In Falchi, Lucchese, Orlando, Perego, and Rabitti (2009) we investigated an important characteristic of our similarity cache for CBIR systems: its robustness with respect to the near-duplicate images. A popular image has in fact thousands of slightly different versions in the Web. In case of near-duplicate queries, that are variants of previously cached queries, our similarity cache can return high-quality answers, namely approximate hits, without querying the CBIR back-end.

The experimental setting exploited for testing and evaluating our similarity cache is unique in the panorama of multimedia search. We refer to a real CBIR system, which indexes five MPEG-7 visual descriptors (Scalable Color, Color Structure, Color Layout, Edge Histogram, Homogeneous Texture) of a collection of 100 millions of Flickr photos. The set of visual descriptors associated with this image collection is publicly available for research purposes (CoPhIR: Content-based Photo Image Retrieval Test-Collection (Bolettieri et al., 2009)¹). The CBIR is MUFIN Image Search,² where query images can be either internal or external images – i.e. images belonging to the indexed CoPhIR collection or uploaded by the user.

We analyzed a log of the queries submitted to MUFIN CBIR system between March 20th and October 28th, 2009, with the aim of devising common patterns of user behaviors that can be exploited to better understand user desiderata, improve the design of a large-scale CBIR system and its caching system, and tune its performance. To the best of our knowledge, no similar analysis was conducted before on such kind of query logs. Even if this query log is not huge if compared to the size of commonly studied query logs of Web Search engines, it can be considered representative of Web user behavior. The log in fact records 65,063 queries issued during 5004 sessions by 3390 distinct users. We experimentally show that the distribution of topic popularity existing for text queries (Fagni et al., 2006, Silvestri, 2010) is confirmed to some extent also for content-based image queries. In particular a high level of locality and of self-similarity can be found in the results of the queries submitted by the same and different users during their search sessions, so that the distribution of the popularity of such results is highly skewed. Moreover, we mined from the log of the MUFIN system providing the novel content-based similarity search paradigm, the most common behaviors of users, and measured their preferences for using similarity and/or text queries.

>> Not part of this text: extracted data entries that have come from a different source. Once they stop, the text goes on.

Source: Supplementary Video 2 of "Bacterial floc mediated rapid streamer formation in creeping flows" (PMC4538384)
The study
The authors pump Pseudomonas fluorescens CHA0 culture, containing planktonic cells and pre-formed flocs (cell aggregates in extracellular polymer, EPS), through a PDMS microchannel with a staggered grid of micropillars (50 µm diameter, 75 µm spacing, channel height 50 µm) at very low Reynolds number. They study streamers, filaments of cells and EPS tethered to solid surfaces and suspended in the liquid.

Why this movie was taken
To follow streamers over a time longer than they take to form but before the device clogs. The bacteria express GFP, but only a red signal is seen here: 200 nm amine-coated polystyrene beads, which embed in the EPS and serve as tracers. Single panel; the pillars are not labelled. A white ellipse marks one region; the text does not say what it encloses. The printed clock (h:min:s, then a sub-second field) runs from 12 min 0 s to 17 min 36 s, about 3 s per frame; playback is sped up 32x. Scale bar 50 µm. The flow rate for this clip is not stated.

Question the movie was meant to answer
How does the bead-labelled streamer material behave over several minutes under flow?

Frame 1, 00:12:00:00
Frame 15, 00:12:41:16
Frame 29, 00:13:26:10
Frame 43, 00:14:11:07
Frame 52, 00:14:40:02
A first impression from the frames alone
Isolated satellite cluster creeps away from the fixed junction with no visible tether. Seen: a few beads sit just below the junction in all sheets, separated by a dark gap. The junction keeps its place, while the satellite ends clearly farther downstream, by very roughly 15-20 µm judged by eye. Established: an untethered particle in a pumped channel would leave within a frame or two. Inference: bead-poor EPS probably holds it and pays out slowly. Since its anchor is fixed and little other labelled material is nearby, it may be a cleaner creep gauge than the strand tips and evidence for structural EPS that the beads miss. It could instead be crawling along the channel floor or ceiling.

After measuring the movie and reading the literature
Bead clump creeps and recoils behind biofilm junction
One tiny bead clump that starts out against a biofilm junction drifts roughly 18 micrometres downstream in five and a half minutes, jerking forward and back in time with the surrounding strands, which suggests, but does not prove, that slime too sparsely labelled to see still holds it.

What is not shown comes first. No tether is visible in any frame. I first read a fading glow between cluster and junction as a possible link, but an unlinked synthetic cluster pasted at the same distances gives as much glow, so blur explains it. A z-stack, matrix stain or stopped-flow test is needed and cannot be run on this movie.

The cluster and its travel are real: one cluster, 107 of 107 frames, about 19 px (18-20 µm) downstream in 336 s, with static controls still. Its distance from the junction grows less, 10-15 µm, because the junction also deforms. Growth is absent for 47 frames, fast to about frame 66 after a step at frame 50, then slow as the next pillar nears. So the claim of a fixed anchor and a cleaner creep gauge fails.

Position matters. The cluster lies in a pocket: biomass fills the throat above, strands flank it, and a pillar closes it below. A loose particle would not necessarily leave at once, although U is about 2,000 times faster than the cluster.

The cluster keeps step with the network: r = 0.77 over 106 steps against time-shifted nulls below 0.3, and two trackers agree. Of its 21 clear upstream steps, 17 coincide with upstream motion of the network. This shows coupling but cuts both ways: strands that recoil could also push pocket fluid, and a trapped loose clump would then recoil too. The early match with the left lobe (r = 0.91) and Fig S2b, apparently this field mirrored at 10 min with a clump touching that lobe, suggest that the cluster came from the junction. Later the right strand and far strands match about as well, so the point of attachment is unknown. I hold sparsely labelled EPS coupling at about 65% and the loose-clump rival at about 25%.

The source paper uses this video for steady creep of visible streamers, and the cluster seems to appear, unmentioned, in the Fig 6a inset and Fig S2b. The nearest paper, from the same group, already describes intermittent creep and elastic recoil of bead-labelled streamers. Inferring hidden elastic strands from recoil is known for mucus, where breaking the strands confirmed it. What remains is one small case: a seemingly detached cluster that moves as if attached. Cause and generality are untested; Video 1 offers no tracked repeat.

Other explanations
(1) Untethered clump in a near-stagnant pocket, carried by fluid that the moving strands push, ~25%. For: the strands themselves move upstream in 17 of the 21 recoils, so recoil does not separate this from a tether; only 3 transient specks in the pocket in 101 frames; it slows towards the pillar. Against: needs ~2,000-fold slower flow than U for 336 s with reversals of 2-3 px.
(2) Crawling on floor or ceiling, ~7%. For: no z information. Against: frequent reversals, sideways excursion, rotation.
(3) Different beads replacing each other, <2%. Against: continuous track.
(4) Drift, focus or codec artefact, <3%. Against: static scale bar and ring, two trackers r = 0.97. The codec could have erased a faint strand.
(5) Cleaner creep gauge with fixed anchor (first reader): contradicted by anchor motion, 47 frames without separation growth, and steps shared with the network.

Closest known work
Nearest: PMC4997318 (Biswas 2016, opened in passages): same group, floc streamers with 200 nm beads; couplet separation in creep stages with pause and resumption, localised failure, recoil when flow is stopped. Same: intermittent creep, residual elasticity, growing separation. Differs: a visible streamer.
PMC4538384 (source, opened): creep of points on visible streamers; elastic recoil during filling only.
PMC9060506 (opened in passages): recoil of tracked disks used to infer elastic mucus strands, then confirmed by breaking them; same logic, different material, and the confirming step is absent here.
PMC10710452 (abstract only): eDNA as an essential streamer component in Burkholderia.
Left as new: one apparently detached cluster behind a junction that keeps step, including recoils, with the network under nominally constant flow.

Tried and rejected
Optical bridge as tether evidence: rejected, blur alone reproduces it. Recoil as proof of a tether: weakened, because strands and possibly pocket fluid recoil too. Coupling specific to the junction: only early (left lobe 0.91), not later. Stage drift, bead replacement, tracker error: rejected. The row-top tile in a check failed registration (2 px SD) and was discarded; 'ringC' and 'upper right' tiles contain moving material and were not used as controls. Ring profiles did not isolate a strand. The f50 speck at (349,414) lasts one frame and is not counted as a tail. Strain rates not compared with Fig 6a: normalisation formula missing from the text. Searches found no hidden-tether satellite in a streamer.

Moreover, we exploited the large experimental setting illustrated above, the MUFFIN query log and the CoPhIR collection, in order to evaluate carefully our similarity caching strategy. To this end we collected, for each similarity query in the log, the Top-200 exact closest results present in the CoPhIR collection, and used them as a sort of ground truth to estimate the quality of the approximate results returned by our cache, and thus to evaluate the actual benefits of using the cache in terms of improved query throughput and approximation error. It is worth mentioning that the preliminary conclusions reported in Falchi et al., 2008, Falchi et al., 2009, where we exploited a synthetic query log and a smaller image database, were not only confirmed but made remarkably stronger: our caching strategy behaves much better with a larger database and a real-life query log.

The rest of the paper is organized as follows. Section 2 reviews related work, while Section 3 discusses the results of the analysis conducted on the query log recording the content-based similarity queries issued by Web users to the MUFIN Image Search system. In Section 4 the issues related to caching the results of similarity search queries are outlined, and the framework for evaluating the efficiency and effectiveness is presented. Section 5 describes experimental settings, and reports on the results of the experiments conducted. Finally, Section 6 draws some conclusions.